This past week has been an eventful one. For the past two months, I have been researching areas of overlap between the ACCESS program’s four core components. My efforts have been principally focused on developing practical recommendations for improving the operation of Civil Society Organizations that have a firm foundation in new and established theoretical models. Specifically, I have been reading scholarly articles about online crowdfunding behavior, business treatises on social media marketing, social psychology studies on volunteerism, as well as assessments of the unique social characteristics of former communist countries. I would like to say the topics overlap nicely, but I would be lying. Most of the business and psychology studies readily available online tend to sample westerners. In contrast, regional experts caution against the feasibility of importing western development models into Central Asia.
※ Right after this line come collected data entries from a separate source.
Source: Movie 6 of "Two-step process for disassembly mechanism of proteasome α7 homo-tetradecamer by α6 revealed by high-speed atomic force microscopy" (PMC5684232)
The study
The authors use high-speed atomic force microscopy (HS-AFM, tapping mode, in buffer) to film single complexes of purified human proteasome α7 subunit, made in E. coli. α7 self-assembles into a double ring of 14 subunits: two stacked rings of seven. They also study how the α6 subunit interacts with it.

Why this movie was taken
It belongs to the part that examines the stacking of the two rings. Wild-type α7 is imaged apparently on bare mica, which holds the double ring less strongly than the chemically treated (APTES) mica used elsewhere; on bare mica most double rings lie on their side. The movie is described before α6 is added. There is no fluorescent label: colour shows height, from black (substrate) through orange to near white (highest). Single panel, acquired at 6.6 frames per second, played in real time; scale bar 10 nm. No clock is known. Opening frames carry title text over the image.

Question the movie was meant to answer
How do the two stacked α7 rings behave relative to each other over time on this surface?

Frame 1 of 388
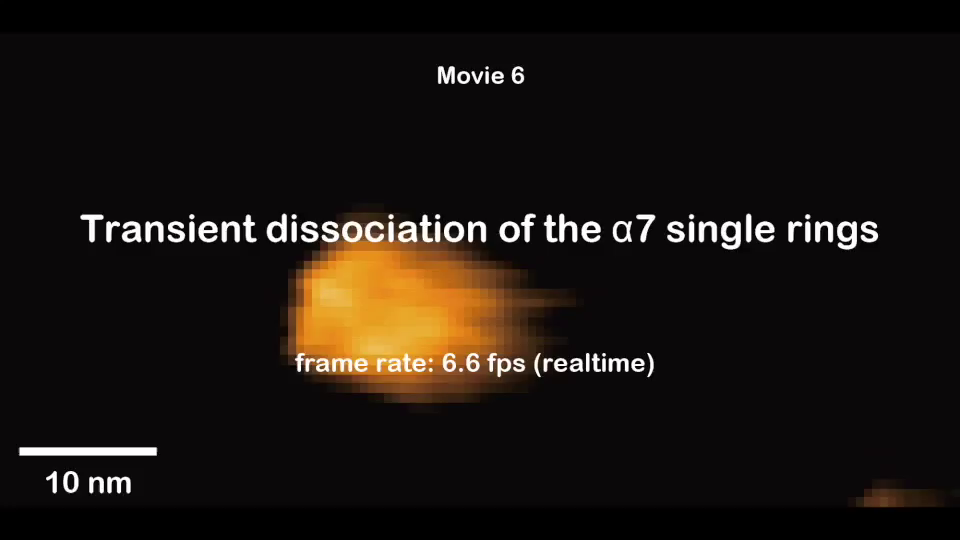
A single α7 homo-tetradecamer sits on mica in buffer: fourteen copies of one proteasome subunit, arranged as two stacked seven-membered rings. In the cell, α7 takes one place among seven different α subunits in each outer ring of the 20S proteasome, where the α rings control substrate entry and pack against the catalytic β rings. Without its partners, α7 closes a ring with itself, and two such rings stack. Both levels are held by non-covalent contacts, within each ring and between the rings, and nothing here consumes ATP, so any motion must come from thermal energy, perhaps helped by tip or surface forces. The experiment asks whether the ring-ring interface is permanent or can open and re-form, which probably bears on how α6 could gain access to it.

For now the complex is one continuous body, roughly 17 by 13 nm, slightly larger than expected for a double ring on its side, as tip broadening would produce. Height varies across it, with two or three higher patches, but no cleft reaches the substrate, so the rings are probably together, though I cannot assign each one. The ragged, lower flank may be a mobile edge or the tip tracking poorly; one frame cannot tell. No separation can be claimed yet.

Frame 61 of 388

As a result, if I apply general trends drawn from western research, then I risk underestimating cultural differences that may effectively render a recommendation useless.
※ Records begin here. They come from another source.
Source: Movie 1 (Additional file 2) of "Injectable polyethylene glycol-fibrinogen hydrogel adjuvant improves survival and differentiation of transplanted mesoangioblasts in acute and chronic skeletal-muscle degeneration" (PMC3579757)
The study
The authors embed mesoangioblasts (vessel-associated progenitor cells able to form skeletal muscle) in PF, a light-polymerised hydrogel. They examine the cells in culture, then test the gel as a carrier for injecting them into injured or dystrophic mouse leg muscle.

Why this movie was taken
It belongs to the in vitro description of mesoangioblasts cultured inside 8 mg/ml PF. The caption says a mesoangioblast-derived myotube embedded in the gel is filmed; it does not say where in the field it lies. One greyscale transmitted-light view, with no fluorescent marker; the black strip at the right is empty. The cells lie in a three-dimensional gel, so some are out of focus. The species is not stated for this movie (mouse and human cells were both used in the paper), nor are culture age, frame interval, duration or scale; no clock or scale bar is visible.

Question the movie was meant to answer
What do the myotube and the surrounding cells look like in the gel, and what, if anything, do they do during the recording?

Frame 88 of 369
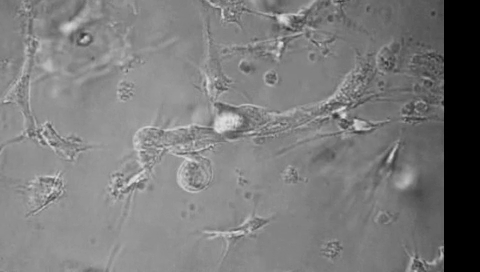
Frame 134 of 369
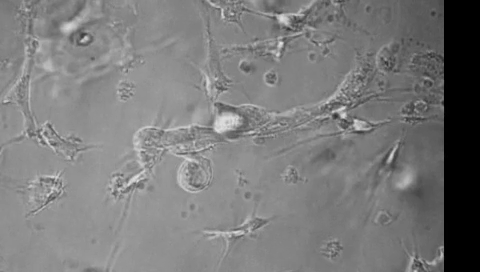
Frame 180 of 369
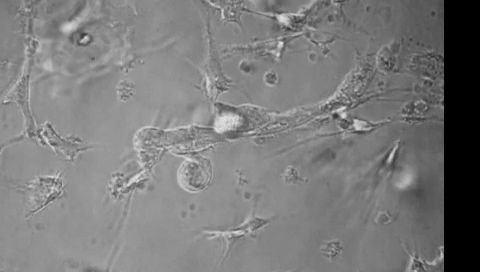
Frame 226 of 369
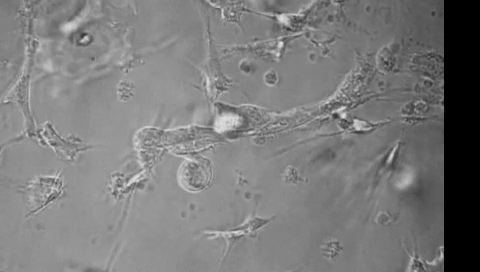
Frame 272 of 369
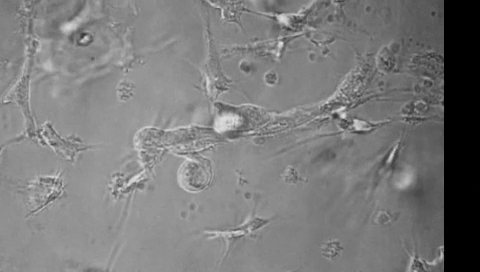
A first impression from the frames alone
Shortening is concentrated in the middle of the cord while the granular part rides along as a block. Seen (tracked in the notes): the granular part moves toward the middle with its granules keeping their arrangement, while the bright rounded body hardly moves along the cord. Inference: the middle is the motor and the granular part is a passive or stiffer load. It may lack mature myofibrils, or be a separate cell fused or firmly joined to the cord. A nearly stationary middle alone would also occur in a symmetric contraction; the block-like motion of the granular part is the informative observation.

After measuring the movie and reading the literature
Twitching muscle cord shortens mainly in its middle
In one gel-grown muscle cord, all ten of its ten visible twitches shorten the stretch around a bright rounded body by about one percent, while the granular part to the right is pulled inward with no consistent shortening along its own length; why is untested.

The cord twitches ten times between frames 77 and 356, while off-cord cells hardly move. Displacements are under one pixel, so each twitch was registered against nearby rest frames.

What could not be tested comes first. There is one cord, one focal plane, no marker and no force measurement, and the only other movie is a focus sweep. Cause is therefore inference.

The main observation stands: in 10 of 10 twitches the stretch around the bright body shortens, by 0.63-1.24 px (mean 0.89±0.07), against -0.03±0.02 in 17 quiet pairs. It also widens by 0.3%. The bright body moves only 0.09 px along the cord, while the left cord moves in by 0.5 px and the right by about 0.45 px. The granular part moves in without consistent axial shortening: 3, 4 and 6 of 10 twitches for three outlines. The same fit recovers an imposed 0.8% shortening.

Several results count against the original wording. The granular part is not rigid: its displacement falls outwards from 0.42 to 0.24 px and it narrows by 0.5% across. Whether it is stretched is unclear: the profile says yes in 9/10 twitches, affine fits in 7, 6 and 4 of 10. For the left cord, the profile gives no net shortening (5/10), but affine fits give shortening in 8-9 of 10.

Compression was tested. Steps do not follow block edges, and an evenly shortening synthetic cord, raw or encoded, did not reproduce the real profile. The sharp step beside the bright body may still be exaggerated, and tilt cannot be excluded.

The interpretation is partly supported. A rod with an active middle fits better than an evenly active rod in 10/10 twitches (0.045 versus 0.159 px). But an evenly active rod with stiffer outer parts fits almost as well (0.061). So the movie shows where net shortening happens, not whether the granular part lacks force, is stiffer, or is another cell.

The source paper reports only that myotubes contract. Uneven contraction along myotubes is already acknowledged, and non-contractile lesions lengthening beside shortening sarcomeres have been measured. What remains new is the strain profile of this single cord, a modest case of a known kind. Next test: calcium imaging and faster recording, then alpha-actinin, MyHC, membrane and nuclear staining of the same cord.

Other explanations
1. Even activation with stiffer or thicker outer parts (0.35). For: fits at 0.061 px; outer parts look thicker. Against: middle-active better in 9/10; profile lengthening of the outer right path, though weak.
2. Even contraction, still in the middle only by symmetry (0.05). Against: worst fit in 10/10 twitches. A synthetic evenly shortening cord gave left 0.13, middle 0.50, right 0.13 px, whereas the real cord gave 0.03, 0.89, -0.22.
3. Codec artefact as whole cause (0.05). Against: steps do not pile up at 16-px block edges; after three of the encodes the synthetic even cord still shortened on the right (0.05-0.24 px) and never lengthened on average. For: no keyframe falls inside a twitch, motion is sub-pixel, and heavy compression did distort the synthetic profile. The sharp step at x=198-212 may be exaggerated (0.3). The original codec and its settings are unknown.
4. Tilt or depth change in the middle (0.1). For: bright body out of focus, middle sharpness falls 2% (0.980±0.004). Against: the middle widens. Untestable in one plane.
5. Granular part is a separate attached cell (0.35), or lacks working myofibrils (0.3). Not exclusive of the above; both untested.

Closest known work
Nearest opened: PMC4726327 (passages). In stimulated C2C12 myotubes, lesions lengthen during contraction while neighbouring sarcomeres shorten (lesions from 23 cells). Same: shortening and non-shortening stretches in series within a myotube. Differs: marked micrometre lesions in 2D; here a large unstained region in a 3D gel, spontaneous twitches.
PMC10427763 (opened, passages): cites heterogeneity of contraction along the muscle cell as the reason to track myonuclei. So uneven contraction is already acknowledged; no such map in the passages read.
PMC7351515 (opened, passages): modelled muscle with lengthened sections under external loads, and ends shortening less than the middle. A mechanical alternative to missing force.
PMC6141091 (opened, passages): spontaneous contraction in PEG-fibrinogen, no strain map in the passages read.
PMC4403043 (opening only); PMC10808998 (opening only).
Left as new: only the strain profile of this one mesoangioblast cord.

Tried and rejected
Even contraction: rejected, 10/10. The first unbounded even fit gave absurd parameters, redone with bounds. Codec as sole cause: rejected. Stage drift: rejected, control cells still. Order of activation: not resolvable, onset takes one or a few frames and frames repeat. My own earlier claims withdrawn: that the left cord is as block-like as the granular part (affine fits shorten in 8-9/10), that stiffness is a weak rival (fit 0.061 versus 0.045), and that outer lengthening is secure.

Additionally, studies of Georgia specifically tend to correspond with major political events. A great deal of published research corresponds with the 2008 Russian invasion or the Rose Revolution in 2003. As a developing nation, Georgia’s operational environment is constantly changing. In-depth assessments of Georgian culture from six or eleven years ago simply no longer correspond with recent survey data. The information landscape is fragmented. Moreover, many academics are justifiably hesitant to go beyond describing correlations or inferring relationships between complex social ideas. I am reminded of Professor Stern’s comment that correlation is not causation: buying an ashtray does not increase one’s likelihood of acquiring lung cancer (hopefully).
I find myself having to periodically stand up and walk away from my computer for a few minutes. My attempts to understand the nuisances within each field and respect the limits of reasonability tend lead to long-winded sentences (case in point). How many times can one say however and still say something? After writing a couple hundred pages of commentary, I have to force myself to actually say something useful. In the end, the ACCESS program is action oriented and focused on practicality. Last Friday, I distilled my research into a list of specific recommendations and I am hopeful one or two will make their way into the ACCESS year two work plan.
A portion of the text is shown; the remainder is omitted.